Begin at the line containing "Which CA1 cells" in the data below and go on through the line containing "Continued from: Frame 172, 57.4 s", repeating each line exactly; include both ends and no other line.
== THE DATA
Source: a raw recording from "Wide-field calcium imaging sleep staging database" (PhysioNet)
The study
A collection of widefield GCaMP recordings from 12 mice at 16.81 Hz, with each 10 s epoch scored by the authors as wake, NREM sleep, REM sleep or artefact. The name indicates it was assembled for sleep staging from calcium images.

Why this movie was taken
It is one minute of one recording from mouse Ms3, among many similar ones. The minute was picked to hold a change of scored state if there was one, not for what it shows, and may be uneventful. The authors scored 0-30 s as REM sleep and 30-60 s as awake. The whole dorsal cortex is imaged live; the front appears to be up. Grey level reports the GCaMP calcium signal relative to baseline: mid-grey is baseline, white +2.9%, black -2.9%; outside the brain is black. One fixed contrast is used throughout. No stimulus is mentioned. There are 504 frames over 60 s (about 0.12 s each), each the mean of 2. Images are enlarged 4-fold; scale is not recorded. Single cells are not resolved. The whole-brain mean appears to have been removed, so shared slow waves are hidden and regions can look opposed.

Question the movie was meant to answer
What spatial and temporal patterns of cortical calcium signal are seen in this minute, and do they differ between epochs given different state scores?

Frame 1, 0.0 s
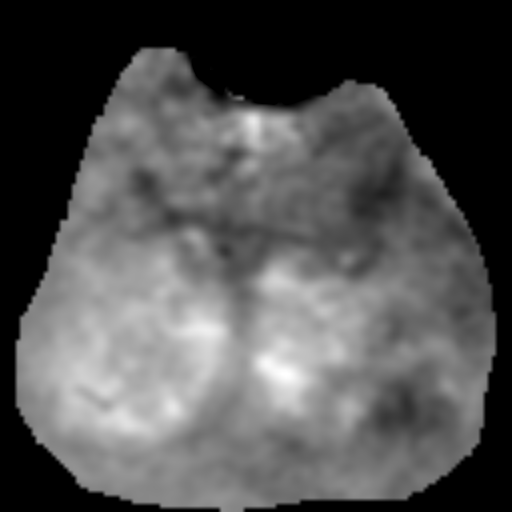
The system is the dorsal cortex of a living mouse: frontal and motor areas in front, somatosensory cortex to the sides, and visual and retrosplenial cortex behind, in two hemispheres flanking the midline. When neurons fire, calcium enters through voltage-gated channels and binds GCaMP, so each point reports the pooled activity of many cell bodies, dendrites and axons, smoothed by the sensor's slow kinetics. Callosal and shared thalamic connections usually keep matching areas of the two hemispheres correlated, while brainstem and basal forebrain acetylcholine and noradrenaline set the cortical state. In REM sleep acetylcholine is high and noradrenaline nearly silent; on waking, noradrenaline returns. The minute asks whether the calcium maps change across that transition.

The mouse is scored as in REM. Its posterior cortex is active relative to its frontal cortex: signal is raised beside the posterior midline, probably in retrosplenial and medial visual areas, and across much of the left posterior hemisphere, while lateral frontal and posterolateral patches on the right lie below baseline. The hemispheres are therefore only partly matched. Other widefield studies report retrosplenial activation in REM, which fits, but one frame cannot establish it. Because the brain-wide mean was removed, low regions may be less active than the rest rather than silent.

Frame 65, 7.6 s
====
== THE DATA
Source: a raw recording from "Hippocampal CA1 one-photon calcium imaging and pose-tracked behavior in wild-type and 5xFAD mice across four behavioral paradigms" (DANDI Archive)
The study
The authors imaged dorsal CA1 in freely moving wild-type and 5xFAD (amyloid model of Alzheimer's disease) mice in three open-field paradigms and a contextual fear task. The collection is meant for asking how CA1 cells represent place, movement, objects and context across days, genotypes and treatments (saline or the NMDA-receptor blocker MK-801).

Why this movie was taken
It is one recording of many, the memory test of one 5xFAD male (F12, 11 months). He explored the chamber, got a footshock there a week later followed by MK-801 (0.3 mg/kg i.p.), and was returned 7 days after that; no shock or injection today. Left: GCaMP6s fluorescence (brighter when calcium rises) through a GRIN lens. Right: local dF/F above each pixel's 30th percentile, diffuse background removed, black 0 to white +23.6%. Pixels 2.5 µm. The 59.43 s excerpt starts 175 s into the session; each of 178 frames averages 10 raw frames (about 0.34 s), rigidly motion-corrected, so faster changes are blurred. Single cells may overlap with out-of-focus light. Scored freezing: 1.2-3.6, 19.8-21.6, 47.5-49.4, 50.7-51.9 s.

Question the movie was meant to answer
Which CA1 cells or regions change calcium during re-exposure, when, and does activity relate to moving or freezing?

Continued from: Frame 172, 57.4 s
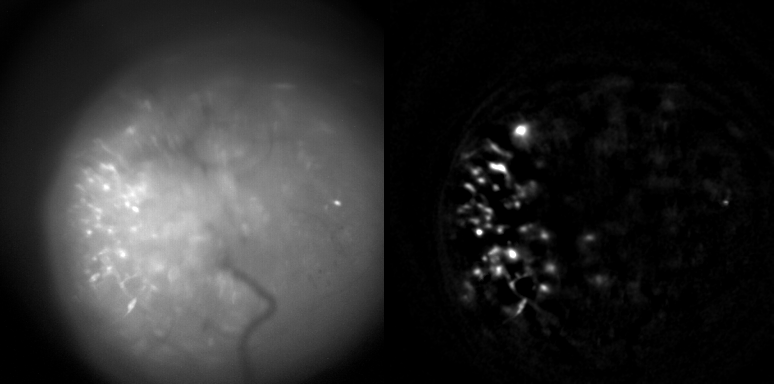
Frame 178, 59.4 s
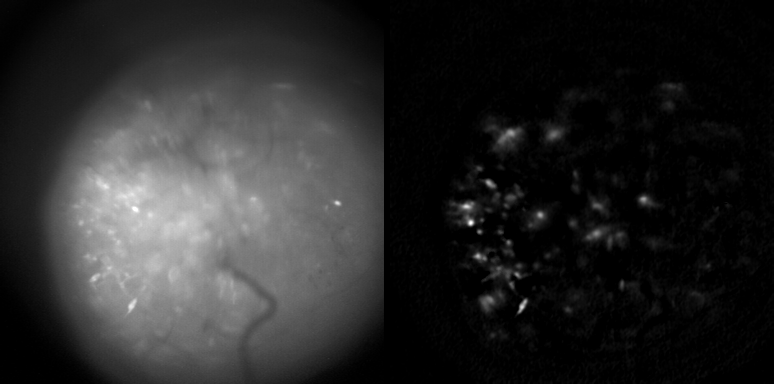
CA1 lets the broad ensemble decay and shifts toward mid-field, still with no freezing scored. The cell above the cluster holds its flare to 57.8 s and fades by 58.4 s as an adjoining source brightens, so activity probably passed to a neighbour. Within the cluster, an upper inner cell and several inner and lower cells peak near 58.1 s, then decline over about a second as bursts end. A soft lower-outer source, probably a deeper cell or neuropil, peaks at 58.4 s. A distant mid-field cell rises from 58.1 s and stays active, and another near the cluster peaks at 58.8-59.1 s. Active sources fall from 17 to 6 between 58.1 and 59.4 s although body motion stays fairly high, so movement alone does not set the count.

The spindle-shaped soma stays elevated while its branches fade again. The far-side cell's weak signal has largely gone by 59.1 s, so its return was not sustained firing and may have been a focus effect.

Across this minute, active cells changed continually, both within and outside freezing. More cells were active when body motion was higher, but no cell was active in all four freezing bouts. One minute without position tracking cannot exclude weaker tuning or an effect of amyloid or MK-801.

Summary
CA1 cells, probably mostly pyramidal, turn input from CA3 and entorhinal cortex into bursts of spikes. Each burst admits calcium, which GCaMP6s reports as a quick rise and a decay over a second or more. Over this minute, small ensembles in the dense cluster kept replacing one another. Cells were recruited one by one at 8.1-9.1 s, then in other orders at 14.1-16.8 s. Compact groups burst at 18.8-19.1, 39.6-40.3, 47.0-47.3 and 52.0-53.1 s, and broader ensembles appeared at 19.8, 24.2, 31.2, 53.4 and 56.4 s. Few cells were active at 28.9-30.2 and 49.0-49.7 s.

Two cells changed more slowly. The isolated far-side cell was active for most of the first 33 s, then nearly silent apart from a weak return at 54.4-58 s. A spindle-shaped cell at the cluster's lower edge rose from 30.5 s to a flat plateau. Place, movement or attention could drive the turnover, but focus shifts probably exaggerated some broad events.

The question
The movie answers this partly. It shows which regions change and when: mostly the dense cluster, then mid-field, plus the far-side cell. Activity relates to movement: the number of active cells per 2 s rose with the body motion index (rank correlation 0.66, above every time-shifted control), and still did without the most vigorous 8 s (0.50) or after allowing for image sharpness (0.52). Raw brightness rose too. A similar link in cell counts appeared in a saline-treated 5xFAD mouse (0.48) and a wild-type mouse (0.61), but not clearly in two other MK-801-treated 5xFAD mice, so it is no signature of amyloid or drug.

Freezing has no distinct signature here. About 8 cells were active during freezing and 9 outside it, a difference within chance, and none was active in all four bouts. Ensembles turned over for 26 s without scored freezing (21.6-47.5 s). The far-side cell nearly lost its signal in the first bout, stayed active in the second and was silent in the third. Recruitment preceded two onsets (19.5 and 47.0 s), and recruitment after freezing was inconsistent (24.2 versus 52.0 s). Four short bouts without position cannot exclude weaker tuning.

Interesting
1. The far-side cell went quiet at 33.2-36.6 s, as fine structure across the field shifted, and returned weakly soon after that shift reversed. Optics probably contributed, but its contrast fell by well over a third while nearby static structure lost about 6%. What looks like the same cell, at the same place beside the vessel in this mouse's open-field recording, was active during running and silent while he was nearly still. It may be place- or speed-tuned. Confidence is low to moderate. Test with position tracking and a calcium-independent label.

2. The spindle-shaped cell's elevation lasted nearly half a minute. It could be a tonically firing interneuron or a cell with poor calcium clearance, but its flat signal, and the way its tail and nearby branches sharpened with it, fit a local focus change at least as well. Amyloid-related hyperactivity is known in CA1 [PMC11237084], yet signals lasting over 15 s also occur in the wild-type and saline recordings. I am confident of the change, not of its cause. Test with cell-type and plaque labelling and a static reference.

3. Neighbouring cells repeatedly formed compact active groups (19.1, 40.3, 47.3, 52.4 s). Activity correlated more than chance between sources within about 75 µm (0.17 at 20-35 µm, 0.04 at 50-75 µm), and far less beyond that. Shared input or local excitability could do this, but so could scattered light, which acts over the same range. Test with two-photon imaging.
====
### YOUR RESPONSE
Which CA1 cells or regions change calcium during re-exposure, when, and does activity relate to moving or freezing?

Continued from: Frame 172, 57.4 s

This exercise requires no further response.